Quoting 76794p (Reply 66):
The idea of nuclear CG and DDG were interesting I thing we should made the Burke's bigger and made then DDGN's.

The challenge of nukes is costs and how long the various technologies installed will be effective. The DDG I was on (Cochrane DDG 21) was powerful in delivering gunfire support from the 5" 54's and was able to be updated on the electronics side at a reasonable cost. The challenge for the Long Beach was maintaining current technologies. The Talos missiles were removed and the Talos prep room was turned into a gym in later years.

If you like Naval history you will probably enjoy reading about the Battle of Brandon Bay, which the Cochrane participated in after I left.

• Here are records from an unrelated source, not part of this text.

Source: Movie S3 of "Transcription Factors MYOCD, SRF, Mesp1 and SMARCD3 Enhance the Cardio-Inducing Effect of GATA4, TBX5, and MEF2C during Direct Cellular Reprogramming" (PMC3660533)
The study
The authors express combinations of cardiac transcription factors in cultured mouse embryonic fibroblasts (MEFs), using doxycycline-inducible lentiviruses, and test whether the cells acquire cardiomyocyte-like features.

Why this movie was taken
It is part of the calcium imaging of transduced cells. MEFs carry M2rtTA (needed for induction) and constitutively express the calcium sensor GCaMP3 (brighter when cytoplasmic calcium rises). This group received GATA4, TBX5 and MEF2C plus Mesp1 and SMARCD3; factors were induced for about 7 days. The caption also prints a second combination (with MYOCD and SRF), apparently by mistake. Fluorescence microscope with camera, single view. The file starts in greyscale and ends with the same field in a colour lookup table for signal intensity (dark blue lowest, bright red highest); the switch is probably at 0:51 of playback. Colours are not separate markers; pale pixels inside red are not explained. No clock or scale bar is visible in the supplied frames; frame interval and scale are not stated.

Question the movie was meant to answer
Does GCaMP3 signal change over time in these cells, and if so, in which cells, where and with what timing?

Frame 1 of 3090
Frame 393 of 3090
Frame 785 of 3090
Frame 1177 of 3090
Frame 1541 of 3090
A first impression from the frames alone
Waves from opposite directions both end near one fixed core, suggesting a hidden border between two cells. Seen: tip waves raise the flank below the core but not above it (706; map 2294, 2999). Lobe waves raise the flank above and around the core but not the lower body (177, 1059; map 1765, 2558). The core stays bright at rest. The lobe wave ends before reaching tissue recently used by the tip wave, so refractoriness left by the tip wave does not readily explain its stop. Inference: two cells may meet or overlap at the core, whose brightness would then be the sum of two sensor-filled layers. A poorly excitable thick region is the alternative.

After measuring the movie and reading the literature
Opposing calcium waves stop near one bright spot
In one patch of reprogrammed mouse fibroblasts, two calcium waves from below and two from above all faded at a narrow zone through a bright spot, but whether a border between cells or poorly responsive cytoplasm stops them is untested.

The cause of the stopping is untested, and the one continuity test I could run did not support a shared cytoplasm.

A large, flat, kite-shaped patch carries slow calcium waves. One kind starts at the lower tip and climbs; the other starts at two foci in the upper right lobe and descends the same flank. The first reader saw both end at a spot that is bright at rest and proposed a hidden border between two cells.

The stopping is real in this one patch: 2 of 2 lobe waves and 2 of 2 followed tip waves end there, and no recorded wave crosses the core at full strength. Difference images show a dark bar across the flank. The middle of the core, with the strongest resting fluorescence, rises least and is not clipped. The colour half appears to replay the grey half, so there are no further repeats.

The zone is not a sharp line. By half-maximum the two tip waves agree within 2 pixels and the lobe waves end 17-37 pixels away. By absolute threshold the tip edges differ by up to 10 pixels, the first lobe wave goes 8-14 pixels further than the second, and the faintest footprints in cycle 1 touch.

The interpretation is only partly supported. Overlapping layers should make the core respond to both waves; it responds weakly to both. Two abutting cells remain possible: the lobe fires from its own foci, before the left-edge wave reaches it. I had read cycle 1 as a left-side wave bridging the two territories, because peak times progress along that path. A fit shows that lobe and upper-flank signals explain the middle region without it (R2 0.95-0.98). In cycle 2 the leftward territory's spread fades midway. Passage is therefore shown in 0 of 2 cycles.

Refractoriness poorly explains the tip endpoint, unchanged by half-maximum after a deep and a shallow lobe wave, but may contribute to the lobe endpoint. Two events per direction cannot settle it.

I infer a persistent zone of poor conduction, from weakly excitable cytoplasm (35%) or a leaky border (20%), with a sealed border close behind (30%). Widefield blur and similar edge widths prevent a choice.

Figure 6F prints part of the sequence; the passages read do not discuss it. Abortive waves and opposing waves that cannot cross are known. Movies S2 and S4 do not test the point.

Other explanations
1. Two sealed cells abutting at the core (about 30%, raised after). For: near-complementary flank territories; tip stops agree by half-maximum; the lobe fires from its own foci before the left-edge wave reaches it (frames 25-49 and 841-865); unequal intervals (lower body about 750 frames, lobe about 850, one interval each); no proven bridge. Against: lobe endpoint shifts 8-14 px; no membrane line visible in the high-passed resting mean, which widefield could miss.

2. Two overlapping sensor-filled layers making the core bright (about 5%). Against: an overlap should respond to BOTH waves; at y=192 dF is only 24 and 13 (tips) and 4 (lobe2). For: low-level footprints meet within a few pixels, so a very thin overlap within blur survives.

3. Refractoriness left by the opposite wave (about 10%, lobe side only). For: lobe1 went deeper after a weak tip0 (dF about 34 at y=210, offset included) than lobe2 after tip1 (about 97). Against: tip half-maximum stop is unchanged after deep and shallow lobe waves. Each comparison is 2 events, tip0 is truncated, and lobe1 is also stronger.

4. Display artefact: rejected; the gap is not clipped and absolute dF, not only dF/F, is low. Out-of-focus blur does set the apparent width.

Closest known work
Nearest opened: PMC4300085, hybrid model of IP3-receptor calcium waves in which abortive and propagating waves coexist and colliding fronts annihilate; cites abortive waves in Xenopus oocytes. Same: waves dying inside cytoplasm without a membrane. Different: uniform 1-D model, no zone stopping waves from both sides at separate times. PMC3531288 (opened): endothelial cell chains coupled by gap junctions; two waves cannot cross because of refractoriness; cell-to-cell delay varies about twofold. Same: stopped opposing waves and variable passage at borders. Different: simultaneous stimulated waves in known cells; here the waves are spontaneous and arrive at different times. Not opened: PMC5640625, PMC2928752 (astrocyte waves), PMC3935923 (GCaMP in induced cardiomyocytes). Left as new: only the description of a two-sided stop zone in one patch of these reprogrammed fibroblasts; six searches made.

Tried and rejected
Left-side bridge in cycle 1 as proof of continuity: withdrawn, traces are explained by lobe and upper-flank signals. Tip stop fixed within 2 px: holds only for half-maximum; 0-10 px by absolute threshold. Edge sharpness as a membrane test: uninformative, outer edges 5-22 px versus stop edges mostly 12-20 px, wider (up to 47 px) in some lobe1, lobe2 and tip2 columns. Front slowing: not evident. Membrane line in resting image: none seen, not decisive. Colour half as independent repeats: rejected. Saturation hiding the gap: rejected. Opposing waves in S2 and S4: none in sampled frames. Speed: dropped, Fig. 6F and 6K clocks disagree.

Google Battle of Brandon Bay for YouTube

or read the basic narrative at

http://www.usscochrane.org/index.php...tent&view=article&id=131&Itemid=76


User currently offlinedaedaeg From United States of America, joined Feb 2003, 657 posts, RR: 1
Reply 68, posted (1 year 3 months 3 weeks 6 days 4 hours ago) and read 1738 times:

Quoting rutley21 (Thread starter):
I ship out for "Recruit Training Command", aka boot camp, on June 5th 2013. I will spend 9 weeks in Great Lakes, IL for boot camp and then an additional 4 weeks for an engineering course that I have to take. After that I go out into the fleet, I won't know where I'm headed until after I graduate boot camp.

Oh wow, my nephew starts his Navy boot camp on the same day. Congrats and wish you the best of luck.



Everyday you're alive is a good day.